Whey is a liquid residue generated during the production of cheese and yogurt. It has a pH between 3.9 and 5.6, and a high chemical oxygen demand (COD), from 60 to 80 g/L. Whey contains lactose, proteins, and minerals. Globally, approximately 50% of the whey generated is untreated and is released directly into the environment, which represents an environmental risk.
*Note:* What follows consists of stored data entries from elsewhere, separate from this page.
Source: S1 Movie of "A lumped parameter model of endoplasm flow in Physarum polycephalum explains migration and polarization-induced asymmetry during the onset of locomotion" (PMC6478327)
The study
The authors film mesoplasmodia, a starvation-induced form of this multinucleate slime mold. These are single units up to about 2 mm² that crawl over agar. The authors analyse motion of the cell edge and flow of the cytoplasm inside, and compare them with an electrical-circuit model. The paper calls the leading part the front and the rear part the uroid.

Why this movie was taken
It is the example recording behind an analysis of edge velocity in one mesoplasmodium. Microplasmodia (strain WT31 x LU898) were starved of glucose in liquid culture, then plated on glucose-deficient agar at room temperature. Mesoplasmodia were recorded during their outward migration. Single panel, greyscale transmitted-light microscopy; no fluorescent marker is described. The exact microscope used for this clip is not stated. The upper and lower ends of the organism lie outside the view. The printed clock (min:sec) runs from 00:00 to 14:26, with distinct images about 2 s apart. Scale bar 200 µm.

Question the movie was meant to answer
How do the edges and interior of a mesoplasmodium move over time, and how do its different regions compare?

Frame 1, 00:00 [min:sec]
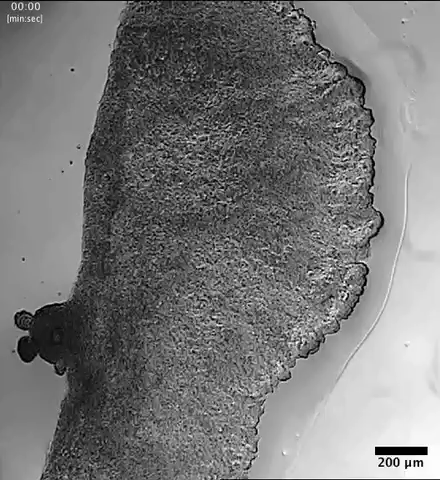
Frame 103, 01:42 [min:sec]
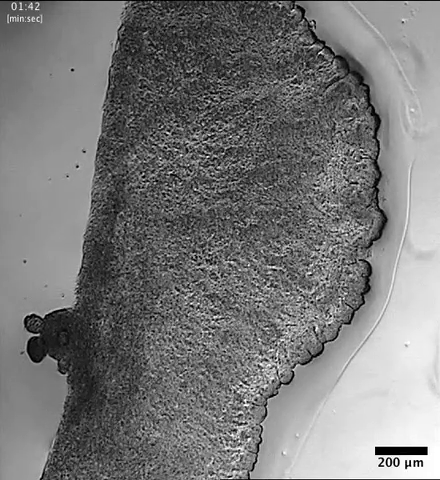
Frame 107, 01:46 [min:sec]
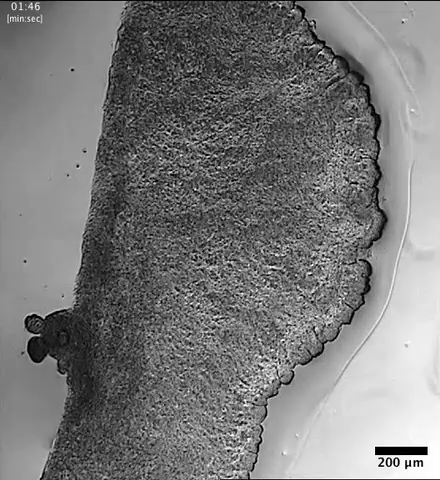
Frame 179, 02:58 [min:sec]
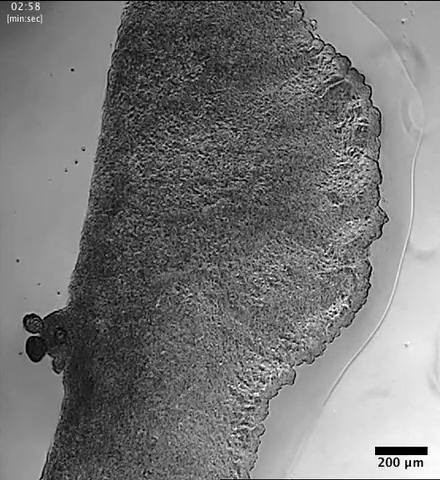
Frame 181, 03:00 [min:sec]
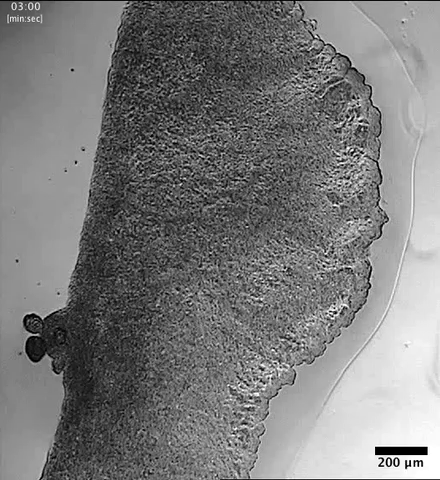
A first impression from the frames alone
One continuous cell runs a slow rhythm at its front and a fast one at its rear. Front rims are thinnest near 00:40, 03:13, 05:46, 08:19, 10:48 and 13:17, a mean period of about 151 s. The rear margin above the mass swings about every 70 s, and its upper end mostly follows the slow rhythm. Shared cytoplasm would be expected to entrain both ends to one period. Either the soft front damps fast pressure pulses, as a low-pass filter would, or the rear cortex has its own oscillator. The background's circuit model suggests the authors may have had such filtering in mind, so this may be the paper's own result.

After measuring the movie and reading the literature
Slime mould rear pulses twice as often
In one crawling slime mould cell the rear edge swings about every 70 seconds while the front advances in surges about every 151 seconds, which the source paper already reports for this same animal.

First, what could not be tested: there is one animal and one movie, both ends of the cell are out of view, and front and rear were never separated. The cause of the difference is therefore open.

The observation itself is real. Edge velocity peaks at 60-90 s at 19 of 19 rear rows above the attached mass and 8 of 8 below it, and at 120-180 s at 26 of 29 front positions; neighbouring positions are not independent. The front surges every 151 s and the rear swings about every 70 s. Static background and edge thresholds rule out drift and focus. One detail of the reader's note fails: in velocity the upper rear is also fast, in 6 of 7 rows, though its position trace looks slower. My rim-darkness measure did not reproduce the stated rim times.

It is also the paper's own result. The text gives 1.20 and 2.40 min and cites this movie; Fig 7B plots spectra of this very animal; the abstract proposes low-pass filtering. Novelty is nil and interest low.

Small extras remain, each in this single animal. The rear fits 69-70 s better than the front's 75.6 s overtone, and 2:1 locking is 0.17-0.31 where a control gives 0.92. The front has no 69.5 s signal clearly above noise, so the reader's surviving fast trace was not found. The slow rhythm is shared by front and rear (locking 0.66-0.90), which speaks against a wholly independent front, although an earlier test at mid rear was no better than surrogates.

The fast rhythm runs as a lateral wave, in opposite directions above and below the mass in 3 of 3 overlapping windows. Over the visible rear its pushes largely cancel (coherence 0.19 against 0.92 for the slow rhythm), yet the lower rear alone is coherent at 0.87. Fig 15 shows slow vein flow already near the uroid, which fits loss close to the rear, while Fig 6 is described as showing a change along veins. Interior motion in my measurement loses the slow rhythm too, 6-fold against 22-fold for the fast one, so the decay is only partly selective.

The published circuit, with a 0.033 Hz cut-off and a nearly flat response at both frequencies, would pass the rear rhythm as parameterised. That leaves room for spatial cancellation, stronger damping, or a local rear oscillator. Imaging the whole outline and cutting front from rear would decide.

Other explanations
(1) Temporal RC low-pass filtering along veins (the paper's model). FOR: fast missing in front, slow shared, flow lags toward the front. AGAINST: the cascade's cut-off is 0.033 Hz, and its Bode plot is nearly flat between 0.0066 and 0.0143 Hz by eye, so as parameterised it would pass this rear rhythm. Other parameters could filter more. About 35% as main cause. (2) Separate front and rear oscillators. FOR: fast period not 2:1 locked to the front (control 0.92, rear 0.17-0.31); bandpassed slow component at mid rear is weak around 450-700 s while front surges go on. AGAINST: slow rhythm is shared with lower rear and upper end (PLV 0.88, 0.90), so a wholly independent front is unlikely; no surrogate test was run on those two values. About 15%; a separate fast oscillator in the rear cortex is compatible with the best explanation. (3) Rear is the exact second harmonic of the front. AGAINST: checks. But the fast interval drifts 60-84 s and there are only about 5.7 slow cycles. Under 10%. (4) Drift or focus: excluded, under 2%.

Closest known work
PMC6478327 (opened): nearest; same animal, same periods, same front/rear split, and lateral uroid waves in another animal. Left as new: only the non-2:1 relation, the opposite-running fast waves either side of the mass, and their partial cancellation, in 1 animal. PMC8782570 (opened, passages): Physarum networks show many spatial contraction modes around a 100 s period; no front/rear period split in the passages read. PMC6688797 (opened, passages): microplasmodium model whose boundaries share one period. PMC4057197 (not opened, search result only): contraction patterns in droplets.

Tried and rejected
Stage, focus and threshold artefacts: rejected. Exact second harmonic: poor fit, no locking against a working control. First front edge detector jumped to the meniscus; replaced by a minimum-cost path on normal kymographs. Rim darkness failed to give a clean period. My earlier statements that the upper end is mainly slow and that the slow rhythm is not phase-locked were withdrawn after a check. Block optical flow tracks visible texture, not vein flow, so interior values are only a guide. One guessed PMC id opened an unrelated paper; the cited study of Physarum fragments was not found.

To overcome whey management problems, conventional thermo-physical valorization treatments have been explored, which are complex, costly and energy-intensive. As an alternative, whey fermentation processes employing bacteria, fungi and yeast are economical and promising methods. Among them, yeast fermentation creates value-added products such as antimicrobials, biofuels, aromas, flavors, and antioxidants with no need for previous conditioning of the whey, such as hydrolysis of the lactose, prior to whey biorefining. The biorefining concept applied to whey is discussed using chemical and biological transformation pathways, showing their pluses and minuses, such as technical drawbacks. The main challenges and solutions for the production of fusel alcohols, specifically for 2-phenylethanol, are also discussed in this review.

乳清是奶酪和酸奶生产过程中产生的液体残留物。它的pH在3.9至5.6之间，化学需氧量（COD）高，为60至80 g / L。乳清含有乳糖，蛋白质和矿物质。在全球范围内，大约50％产生的乳清未经处理并直接释放到环境中，这代表了环境风险。为了克服乳清管理问题，已经研究了常规的热物理价衡方法，其复杂，昂贵且耗能大。作为替代，利用细菌，真菌和酵母的乳清发酵方法是经济且有前途的方法。其中，酵母发酵可产生增值产品，例如抗微生物剂，生物燃料，香气，风味剂和抗氧化剂，而无需事先调理乳清，例如在乳清生物精制之前将乳糖水解。使用化学和生物转化途径讨论了应用于乳清的生物精炼概念，显示了它们的优缺点，例如技术缺陷。这篇综述还讨论了生产杂醇，特别是2-苯基乙醇的主要挑战和解决方案。